__PROBLEM DETAILS__. Would you please repeat all of the data exactly, omitting the pictures?

##### SOURCE DATA #####

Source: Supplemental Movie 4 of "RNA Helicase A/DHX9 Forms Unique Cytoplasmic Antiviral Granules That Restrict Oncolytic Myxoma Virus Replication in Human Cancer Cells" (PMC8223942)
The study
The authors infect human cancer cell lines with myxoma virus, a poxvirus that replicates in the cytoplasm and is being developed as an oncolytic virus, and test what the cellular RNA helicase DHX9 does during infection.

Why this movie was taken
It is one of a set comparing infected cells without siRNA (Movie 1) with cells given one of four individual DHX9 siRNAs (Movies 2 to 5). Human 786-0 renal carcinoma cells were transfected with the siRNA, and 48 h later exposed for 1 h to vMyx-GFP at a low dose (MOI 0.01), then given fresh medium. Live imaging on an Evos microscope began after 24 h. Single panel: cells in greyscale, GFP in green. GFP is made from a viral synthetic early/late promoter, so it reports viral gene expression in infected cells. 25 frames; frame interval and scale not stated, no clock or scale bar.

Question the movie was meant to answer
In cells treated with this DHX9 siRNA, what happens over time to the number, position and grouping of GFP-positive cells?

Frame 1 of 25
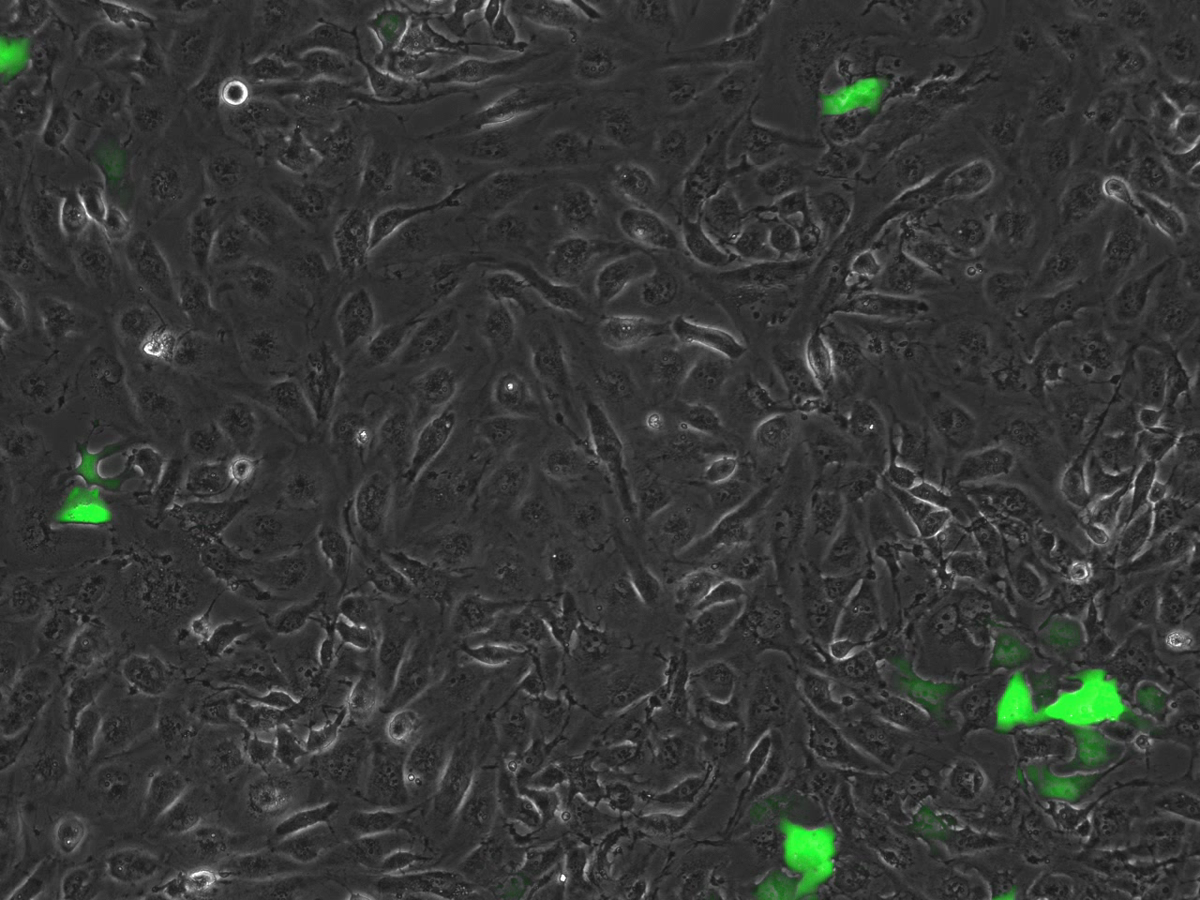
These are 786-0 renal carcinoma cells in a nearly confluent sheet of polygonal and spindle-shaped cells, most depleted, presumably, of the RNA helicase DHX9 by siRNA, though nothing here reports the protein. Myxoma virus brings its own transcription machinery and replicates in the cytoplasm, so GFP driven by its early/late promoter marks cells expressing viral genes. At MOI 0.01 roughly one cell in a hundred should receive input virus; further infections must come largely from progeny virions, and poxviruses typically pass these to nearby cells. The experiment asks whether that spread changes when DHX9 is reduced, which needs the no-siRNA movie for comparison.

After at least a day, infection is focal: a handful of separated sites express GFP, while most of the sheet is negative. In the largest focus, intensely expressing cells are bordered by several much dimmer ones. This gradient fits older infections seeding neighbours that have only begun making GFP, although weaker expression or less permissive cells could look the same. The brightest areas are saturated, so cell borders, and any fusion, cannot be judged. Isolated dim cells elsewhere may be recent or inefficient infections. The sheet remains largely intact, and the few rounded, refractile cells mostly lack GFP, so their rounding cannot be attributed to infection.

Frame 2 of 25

#####

__RESULT OF THE TASK__.
Source: Supplemental Movie 4 of "RNA Helicase A/DHX9 Forms Unique Cytoplasmic Antiviral Granules That Restrict Oncolytic Myxoma Virus Replication in Human Cancer Cells" (PMC8223942)
The study
The authors infect human cancer cell lines with myxoma virus, a poxvirus that replicates in the cytoplasm and is being developed as an oncolytic virus, and test what the cellular RNA helicase DHX9 does during infection.

Why this movie was taken
It is one of a set comparing infected cells without siRNA (Movie 1) with cells given one of four individual DHX9 siRNAs (Movies 2 to 5). Human 786-0 renal carcinoma cells were transfected with the siRNA, and 48 h later exposed for 1 h to vMyx-GFP at a low dose (MOI 0.01), then given fresh medium. Live imaging on an Evos microscope began after 24 h. Single panel: cells in greyscale, GFP in green. GFP is made from a viral synthetic early/late promoter, so it reports viral gene expression in infected cells. 25 frames; frame interval and scale not stated, no clock or scale bar.

Question the movie was meant to answer
In cells treated with this DHX9 siRNA, what happens over time to the number, position and grouping of GFP-positive cells?

Frame 1 of 25
These are 786-0 renal carcinoma cells in a nearly confluent sheet of polygonal and spindle-shaped cells, most depleted, presumably, of the RNA helicase DHX9 by siRNA, though nothing here reports the protein. Myxoma virus brings its own transcription machinery and replicates in the cytoplasm, so GFP driven by its early/late promoter marks cells expressing viral genes. At MOI 0.01 roughly one cell in a hundred should receive input virus; further infections must come largely from progeny virions, and poxviruses typically pass these to nearby cells. The experiment asks whether that spread changes when DHX9 is reduced, which needs the no-siRNA movie for comparison.

After at least a day, infection is focal: a handful of separated sites express GFP, while most of the sheet is negative. In the largest focus, intensely expressing cells are bordered by several much dimmer ones. This gradient fits older infections seeding neighbours that have only begun making GFP, although weaker expression or less permissive cells could look the same. The brightest areas are saturated, so cell borders, and any fusion, cannot be judged. Isolated dim cells elsewhere may be recent or inefficient infections. The sheet remains largely intact, and the few rounded, refractile cells mostly lack GFP, so their rounding cannot be attributed to infection.

Frame 2 of 25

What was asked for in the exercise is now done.